Retype exactly the lines below, beginning with the first and ending with the line where "Why this movie was taken" appears.
===== ENTRIES PROVIDED =====
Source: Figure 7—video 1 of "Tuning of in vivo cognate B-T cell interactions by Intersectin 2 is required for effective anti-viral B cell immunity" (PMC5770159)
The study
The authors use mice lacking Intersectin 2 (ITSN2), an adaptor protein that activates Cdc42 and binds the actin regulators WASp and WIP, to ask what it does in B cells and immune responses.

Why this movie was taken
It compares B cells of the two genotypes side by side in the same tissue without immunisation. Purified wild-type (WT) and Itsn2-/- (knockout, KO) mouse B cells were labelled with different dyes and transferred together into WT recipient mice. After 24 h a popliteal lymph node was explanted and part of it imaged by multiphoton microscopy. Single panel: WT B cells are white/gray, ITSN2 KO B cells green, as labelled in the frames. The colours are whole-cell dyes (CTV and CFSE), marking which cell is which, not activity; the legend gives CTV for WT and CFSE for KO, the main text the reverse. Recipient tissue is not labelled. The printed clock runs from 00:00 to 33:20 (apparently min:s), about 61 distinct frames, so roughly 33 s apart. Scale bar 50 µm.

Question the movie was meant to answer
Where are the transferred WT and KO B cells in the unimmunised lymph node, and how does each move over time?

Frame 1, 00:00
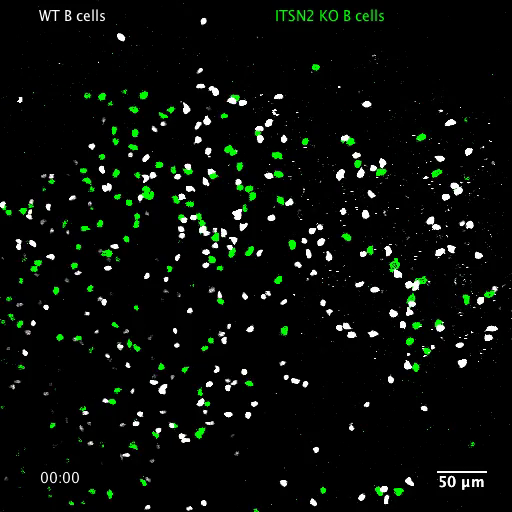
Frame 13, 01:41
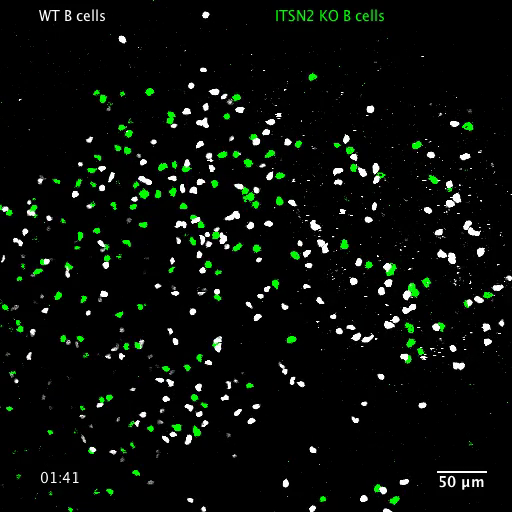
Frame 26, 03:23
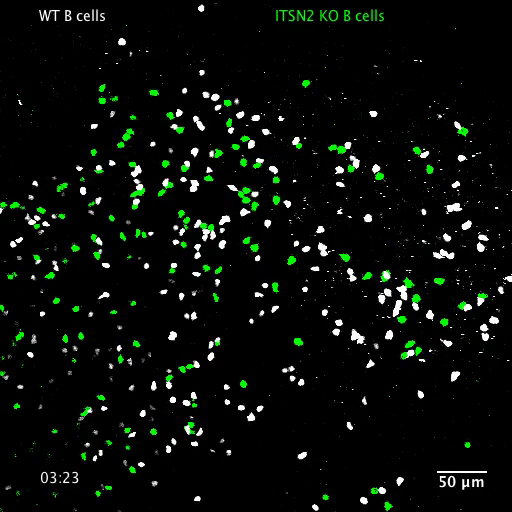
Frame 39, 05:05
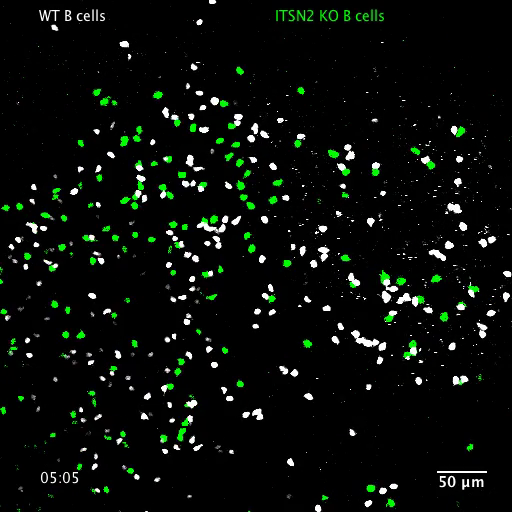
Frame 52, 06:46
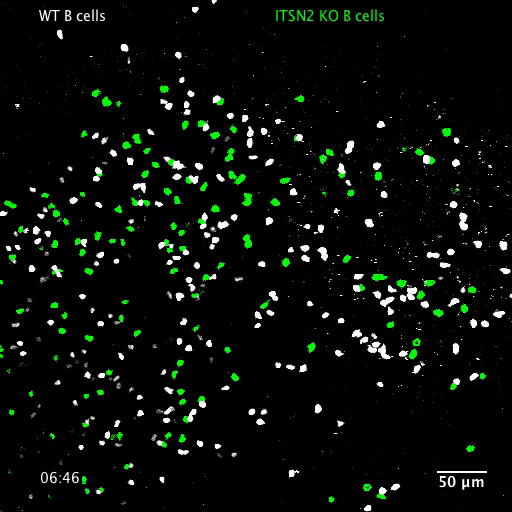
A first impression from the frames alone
B cells of both genotypes fill the nearly empty upper fringe, with WT cells there first and KO cells later. Seen: the fringe holds about three cells at the start, all WT. KO cells are there by about 10:10-11:18. It holds about seventeen cells at the end, seven of them KO. The notes' tracks cross outward 15 times and inward 3. Established: resting follicular B cells are usually described as near-random walkers, so a sustained outward bias with no antigen is not expected. Inference: a chemokine, oxysterol or lipid cue, a stromal path, or a response to explantation could bias crawling. KO cells arriving second could be a delay or simply chance, given the small starting number.

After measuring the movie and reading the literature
B cells spread into a sparse lymph-node fringe
In one resting lymph node kept outside the body, normal and ITSN2-lacking B cells moved into a nearly empty strip above one B-cell group over half an hour; random crawling out of a crowd would give roughly a third to a half of the increase, the cause of the rest is untested, and the order in which the two types arrived looks like chance.

B cells in a resting lymph node crawl about within follicles. This movie follows transferred normal and ITSN2-lacking B cells for 33 minutes in one explanted node. The first reader saw both kinds fill a nearly empty strip above the left-hand group, normal cells first, and suggested a guiding cue. The tests that would settle a cue, namely 3D tracking, repeat nodes and labelled stroma or capsule, cannot be run here, and the paper's other movie shows no margin.

The filling is seen. In 60 distinct frames the strip goes from three cells, all normal, to 12-14, six of them knockout. Tracks cross outward ten times and inward twice at one line, 12 and none at another, and nine each way deeper in. Net drift does not explain it: immobile specks there sink and then rise, ending near their start. But the tissue deforms, the vertical motion of the two genotypes is correlated, and many normal-cell tracks begin or end inside the strip, so entry from other depths is possible.

How much would random crawling give? Walks rebuilt from the movie's own tracks supply about 3.5-5 of the 9-11 added cells, a third to a half. The number of outward crossings fits this; the lack of returns at 12:0 does not (P=0.02 or less). Drift-corrected outward speed, 0.40-0.45 µm per frame, exceeds the 0.16 that persistence alone predicts. Against a cue, the strip was picked after viewing: among 91 equal boxes its surplus has field-wide P=0.096, and the surplus is absent in one of five 20-frame windows. My test is also weak, detecting an added 0.4 µm-per-frame bias only 38% of the time, and the model fails badly in the lower left, where cell numbers nearly double, probably through depth or brightness change. So neither a cue nor plain random spreading is established.

The order of arrival carries no detectable genotype information. One knockout cell is in the same upper strip at frame 1, just outside the box. Knockout cells enter at 04:31, within the chance range, and three normal outermost cells would occur one time in five.

The source paper states random-walk behaviour and equal homing and plots speed, straightness and fixed position, not the margin. Drift and short recordings are known to mimic directed migration, and stromal CXCL13 guidance has been proposed. What is new is one count at one margin, partly ordinary, with a surplus of untested cause.

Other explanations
(1) Local directional guidance (stromal path, chemokine, lipid or explant cue), about 0.25. For: 12:0 at y=90, outward speed above persistence alone, surplus of about 5 cells; loose mixed-genotype files near x 210, y 40-130 at the end (seen by eye, not tested). Against: 1 margin of 1 node, chosen after viewing; field-wide P=0.096; in 20-frame windows the surplus is significant from starts 0 and 30 (P 0.015, 0.019), borderline from 10 and 38 (0.06), and absent from 20 (0.44). (2) Tissue deformation or cells entering from other depths, about 0.25. For: WT and KO vertical motion correlate (r=0.68), specks move differently by region; 13 WT and 2 KO tracks begin inside the strip and 14 WT and 1 KO end there, so the WT gain rests on incomplete tracks; lower-left counts rise from 23 to 41 per frame, which the 2D null cannot explain and which points to depth or brightness change there. Against: upper-left net speck shift near zero; fringe cell area only 35 to 43 px; 4 of 6 KO gained were seen crossing. (3) Uneven permissiveness: the upper right fringe (1-2 cells at the end against about 4) and upper-left corner (0 against 2) do not fill, though neither shortfall is significant (P 0.05-0.11); compatible with either account. (4) KO delay, about 0.05.

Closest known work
Nearest in kind: PMC4334969 (passages opened), T cells in uninflamed nodes: shows drift and limited recordings mimic directed migration, and uses passive specks to correct it. Same problem; differs in cell type and has no margin-filling count in the passages read. PMC5770159 (opened): same cells, random walk stated, margin not analysed. PMC7376062 (opened): CXCL13+ reticular network, including outer follicle, proposed as B-cell guidance, largely modelling and biochemistry. PMC9627044 (opened): intravital speed, turning and motility of transferred B cells in popliteal follicles; not margin flux. PMC9072412 and PMC3447944 (search abstracts only): S1P-guided germinal-centre-derived B cells in the subcapsular sinus; lymphocyte transit as random walks. Left as new: only the count of margin filling in this one movie, and its unexplained surplus.

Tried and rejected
Net drift as sole cause. The 6 px upward drift allowance, which raises P to 0.04 (0.21 in the wide strip), is not supported by the measured net of about -1 px and is not relied on. My earlier wording 'half or more, and the whole crossing imbalance, need no cue' was too strong: the share is about a third to a half and the null does not give 12:0. Outward movement at every margin: not found; lower-left margin cells move outward raw only in the first half and speck-corrected only in the second, so they are no firm support. Lower-left band: 8-9 WT but 1 KO at the end, total not significant (P 0.10-0.15). Duplicate frames removed. Limits: 2D, broken tracks, unknown slab thickness, null ignores z exchange and cells from outside the view.
=====
* WRITTEN RESPONSE
Source: Figure 7—video 1 of "Tuning of in vivo cognate B-T cell interactions by Intersectin 2 is required for effective anti-viral B cell immunity" (PMC5770159)
The study
The authors use mice lacking Intersectin 2 (ITSN2), an adaptor protein that activates Cdc42 and binds the actin regulators WASp and WIP, to ask what it does in B cells and immune responses.

Why this movie was taken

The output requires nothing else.